TASK TO CARRY OUT: Where does the string "fits" appear? Copy every line of the entries below that holds it.

[Collection entries]
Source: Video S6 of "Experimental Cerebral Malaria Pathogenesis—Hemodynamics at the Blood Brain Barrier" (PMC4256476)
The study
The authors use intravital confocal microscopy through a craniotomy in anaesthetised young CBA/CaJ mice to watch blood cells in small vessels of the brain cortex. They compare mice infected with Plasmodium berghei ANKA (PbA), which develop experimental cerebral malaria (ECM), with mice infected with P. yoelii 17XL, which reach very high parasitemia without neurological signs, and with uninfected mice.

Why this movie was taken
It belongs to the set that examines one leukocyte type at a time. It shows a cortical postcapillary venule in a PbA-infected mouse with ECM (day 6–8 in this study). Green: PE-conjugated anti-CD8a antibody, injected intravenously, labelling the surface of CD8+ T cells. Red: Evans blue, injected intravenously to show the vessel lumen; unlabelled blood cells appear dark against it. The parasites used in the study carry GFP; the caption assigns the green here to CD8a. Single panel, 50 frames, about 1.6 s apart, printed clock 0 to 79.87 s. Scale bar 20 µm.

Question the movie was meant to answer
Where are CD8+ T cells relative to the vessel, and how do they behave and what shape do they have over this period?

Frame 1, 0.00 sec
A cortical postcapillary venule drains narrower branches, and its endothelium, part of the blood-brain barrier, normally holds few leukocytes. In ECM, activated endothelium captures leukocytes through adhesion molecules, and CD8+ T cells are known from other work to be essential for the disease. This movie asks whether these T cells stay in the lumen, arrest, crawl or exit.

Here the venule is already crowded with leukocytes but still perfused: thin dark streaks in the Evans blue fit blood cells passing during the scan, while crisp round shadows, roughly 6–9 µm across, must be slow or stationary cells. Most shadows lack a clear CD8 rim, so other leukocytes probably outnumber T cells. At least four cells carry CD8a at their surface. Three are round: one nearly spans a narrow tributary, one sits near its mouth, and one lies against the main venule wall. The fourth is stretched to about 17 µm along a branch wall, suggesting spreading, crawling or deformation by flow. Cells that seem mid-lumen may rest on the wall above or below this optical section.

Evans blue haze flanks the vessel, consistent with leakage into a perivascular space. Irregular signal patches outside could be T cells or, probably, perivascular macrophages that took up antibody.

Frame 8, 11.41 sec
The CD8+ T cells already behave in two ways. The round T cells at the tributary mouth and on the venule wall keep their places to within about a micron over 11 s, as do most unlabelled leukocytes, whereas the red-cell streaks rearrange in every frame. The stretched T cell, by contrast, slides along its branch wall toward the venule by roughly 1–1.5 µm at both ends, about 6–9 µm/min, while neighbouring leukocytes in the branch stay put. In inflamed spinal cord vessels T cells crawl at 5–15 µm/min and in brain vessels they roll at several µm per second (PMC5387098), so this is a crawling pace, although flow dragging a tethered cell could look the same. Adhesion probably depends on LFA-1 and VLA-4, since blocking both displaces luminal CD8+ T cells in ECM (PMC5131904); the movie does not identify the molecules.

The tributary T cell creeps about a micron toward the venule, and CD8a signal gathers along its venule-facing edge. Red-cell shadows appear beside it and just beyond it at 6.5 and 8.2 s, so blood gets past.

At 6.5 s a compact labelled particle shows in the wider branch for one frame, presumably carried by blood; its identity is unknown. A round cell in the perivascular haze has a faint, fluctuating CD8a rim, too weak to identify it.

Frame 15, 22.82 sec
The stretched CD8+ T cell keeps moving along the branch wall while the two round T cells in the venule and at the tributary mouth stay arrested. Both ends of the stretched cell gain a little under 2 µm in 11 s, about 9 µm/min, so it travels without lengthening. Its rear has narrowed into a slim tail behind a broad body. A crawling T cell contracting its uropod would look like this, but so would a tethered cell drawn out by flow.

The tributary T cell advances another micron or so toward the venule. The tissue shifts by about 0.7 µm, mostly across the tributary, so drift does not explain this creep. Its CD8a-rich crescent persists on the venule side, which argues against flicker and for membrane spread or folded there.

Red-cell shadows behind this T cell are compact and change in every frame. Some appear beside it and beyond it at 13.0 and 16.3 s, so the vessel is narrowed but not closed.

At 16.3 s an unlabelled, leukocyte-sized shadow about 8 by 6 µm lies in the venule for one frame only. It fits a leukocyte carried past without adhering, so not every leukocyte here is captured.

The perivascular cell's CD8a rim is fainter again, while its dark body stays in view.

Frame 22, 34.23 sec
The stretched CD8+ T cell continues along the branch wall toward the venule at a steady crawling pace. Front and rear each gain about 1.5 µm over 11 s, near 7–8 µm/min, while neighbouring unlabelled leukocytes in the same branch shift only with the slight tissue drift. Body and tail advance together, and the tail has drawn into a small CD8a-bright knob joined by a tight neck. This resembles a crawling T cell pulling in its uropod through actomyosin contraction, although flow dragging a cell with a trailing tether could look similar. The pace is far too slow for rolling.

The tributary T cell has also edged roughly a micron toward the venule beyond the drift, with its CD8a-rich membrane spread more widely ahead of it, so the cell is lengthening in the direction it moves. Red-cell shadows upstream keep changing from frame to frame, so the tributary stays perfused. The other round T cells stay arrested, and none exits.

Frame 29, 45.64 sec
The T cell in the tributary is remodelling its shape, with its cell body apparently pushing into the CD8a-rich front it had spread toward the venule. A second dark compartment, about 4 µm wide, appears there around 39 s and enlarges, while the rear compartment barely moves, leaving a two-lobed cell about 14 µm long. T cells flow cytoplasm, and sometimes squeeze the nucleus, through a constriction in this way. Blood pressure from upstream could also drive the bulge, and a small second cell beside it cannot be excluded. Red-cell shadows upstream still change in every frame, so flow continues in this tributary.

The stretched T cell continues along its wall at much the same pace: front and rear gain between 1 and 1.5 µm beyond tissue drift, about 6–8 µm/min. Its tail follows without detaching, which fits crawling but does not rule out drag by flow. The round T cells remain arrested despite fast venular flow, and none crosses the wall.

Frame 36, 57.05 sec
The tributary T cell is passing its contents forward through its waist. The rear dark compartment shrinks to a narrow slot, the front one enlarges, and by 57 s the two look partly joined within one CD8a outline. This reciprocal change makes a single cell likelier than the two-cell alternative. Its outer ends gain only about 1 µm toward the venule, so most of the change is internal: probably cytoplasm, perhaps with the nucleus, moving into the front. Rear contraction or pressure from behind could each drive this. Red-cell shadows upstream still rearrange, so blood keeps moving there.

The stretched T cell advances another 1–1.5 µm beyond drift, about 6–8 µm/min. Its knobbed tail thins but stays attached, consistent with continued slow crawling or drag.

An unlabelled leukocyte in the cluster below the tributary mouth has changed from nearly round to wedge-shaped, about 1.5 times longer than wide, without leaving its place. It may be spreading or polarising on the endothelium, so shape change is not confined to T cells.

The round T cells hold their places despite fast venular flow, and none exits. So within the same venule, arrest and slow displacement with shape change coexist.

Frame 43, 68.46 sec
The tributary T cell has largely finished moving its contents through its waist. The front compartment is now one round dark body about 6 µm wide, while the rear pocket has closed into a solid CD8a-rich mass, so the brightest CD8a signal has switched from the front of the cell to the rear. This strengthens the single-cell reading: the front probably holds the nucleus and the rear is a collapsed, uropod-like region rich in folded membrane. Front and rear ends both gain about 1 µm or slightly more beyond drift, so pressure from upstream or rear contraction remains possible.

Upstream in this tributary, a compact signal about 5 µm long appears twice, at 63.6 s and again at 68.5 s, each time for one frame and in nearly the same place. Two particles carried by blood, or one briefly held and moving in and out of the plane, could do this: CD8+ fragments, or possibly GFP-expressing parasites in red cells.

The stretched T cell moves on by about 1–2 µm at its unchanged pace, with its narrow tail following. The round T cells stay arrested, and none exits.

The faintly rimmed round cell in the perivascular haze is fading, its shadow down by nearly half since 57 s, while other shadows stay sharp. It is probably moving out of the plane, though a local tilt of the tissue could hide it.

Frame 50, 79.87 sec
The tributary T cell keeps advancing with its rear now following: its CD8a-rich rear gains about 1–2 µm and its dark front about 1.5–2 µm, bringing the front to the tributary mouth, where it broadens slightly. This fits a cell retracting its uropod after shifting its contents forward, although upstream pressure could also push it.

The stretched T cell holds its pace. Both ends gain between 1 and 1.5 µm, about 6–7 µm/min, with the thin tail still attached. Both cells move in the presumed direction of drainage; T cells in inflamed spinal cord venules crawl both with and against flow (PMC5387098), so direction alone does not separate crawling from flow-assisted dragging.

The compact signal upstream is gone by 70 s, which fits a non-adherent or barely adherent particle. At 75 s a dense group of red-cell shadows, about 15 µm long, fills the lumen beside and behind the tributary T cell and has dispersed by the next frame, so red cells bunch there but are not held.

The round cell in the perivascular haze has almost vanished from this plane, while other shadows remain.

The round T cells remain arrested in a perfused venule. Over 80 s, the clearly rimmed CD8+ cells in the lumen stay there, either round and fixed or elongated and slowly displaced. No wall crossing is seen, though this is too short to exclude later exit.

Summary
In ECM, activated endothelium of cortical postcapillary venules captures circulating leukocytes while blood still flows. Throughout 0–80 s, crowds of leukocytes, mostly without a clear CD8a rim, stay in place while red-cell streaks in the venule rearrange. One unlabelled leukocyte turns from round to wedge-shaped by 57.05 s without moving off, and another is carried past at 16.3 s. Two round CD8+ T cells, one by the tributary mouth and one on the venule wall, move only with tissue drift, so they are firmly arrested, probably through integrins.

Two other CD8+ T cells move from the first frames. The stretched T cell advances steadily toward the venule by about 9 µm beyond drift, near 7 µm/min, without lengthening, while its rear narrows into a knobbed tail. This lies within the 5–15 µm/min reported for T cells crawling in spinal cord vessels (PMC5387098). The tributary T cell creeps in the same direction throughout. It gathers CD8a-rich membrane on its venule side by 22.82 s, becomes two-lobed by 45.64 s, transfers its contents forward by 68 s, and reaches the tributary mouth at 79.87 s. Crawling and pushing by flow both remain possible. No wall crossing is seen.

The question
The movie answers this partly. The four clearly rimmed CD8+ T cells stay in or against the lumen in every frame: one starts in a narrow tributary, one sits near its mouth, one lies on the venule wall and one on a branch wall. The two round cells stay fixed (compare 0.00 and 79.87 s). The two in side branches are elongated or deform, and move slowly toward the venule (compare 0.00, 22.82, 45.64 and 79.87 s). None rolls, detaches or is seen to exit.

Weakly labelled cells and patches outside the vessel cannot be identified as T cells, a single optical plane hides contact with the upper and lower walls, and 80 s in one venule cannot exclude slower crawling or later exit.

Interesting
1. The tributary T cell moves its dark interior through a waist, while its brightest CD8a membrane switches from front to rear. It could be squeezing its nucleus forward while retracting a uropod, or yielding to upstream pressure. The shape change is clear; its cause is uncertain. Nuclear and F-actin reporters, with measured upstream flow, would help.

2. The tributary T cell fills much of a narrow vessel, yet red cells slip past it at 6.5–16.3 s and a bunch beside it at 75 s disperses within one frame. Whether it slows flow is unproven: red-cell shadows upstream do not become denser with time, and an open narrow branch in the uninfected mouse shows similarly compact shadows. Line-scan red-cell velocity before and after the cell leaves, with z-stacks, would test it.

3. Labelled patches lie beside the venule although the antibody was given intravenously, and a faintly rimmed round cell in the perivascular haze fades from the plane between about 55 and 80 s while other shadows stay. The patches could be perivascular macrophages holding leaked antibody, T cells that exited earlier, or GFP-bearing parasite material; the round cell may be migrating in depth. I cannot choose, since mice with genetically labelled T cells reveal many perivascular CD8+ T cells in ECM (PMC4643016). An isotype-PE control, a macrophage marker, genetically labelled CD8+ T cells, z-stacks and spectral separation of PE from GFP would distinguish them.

ANSWER SPACE:
At 16.3 s an unlabelled, leukocyte-sized shadow about 8 by 6 µm lies in the venule for one frame only. It fits a leukocyte carried past without adhering, so not every leukocyte here is captured.
The stretched T cell continues along its wall at much the same pace: front and rear gain between 1 and 1.5 µm beyond tissue drift, about 6–8 µm/min. Its tail follows without detaching, which fits crawling but does not rule out drag by flow. The round T cells remain arrested despite fast venular flow, and none crosses the wall.
The tributary T cell keeps advancing with its rear now following: its CD8a-rich rear gains about 1–2 µm and its dark front about 1.5–2 µm, bringing the front to the tributary mouth, where it broadens slightly. This fits a cell retracting its uropod after shifting its contents forward, although upstream pressure could also push it.
The compact signal upstream is gone by 70 s, which fits a non-adherent or barely adherent particle. At 75 s a dense group of red-cell shadows, about 15 µm long, fills the lumen beside and behind the tributary T cell and has dispersed by the next frame, so red cells bunch there but are not held.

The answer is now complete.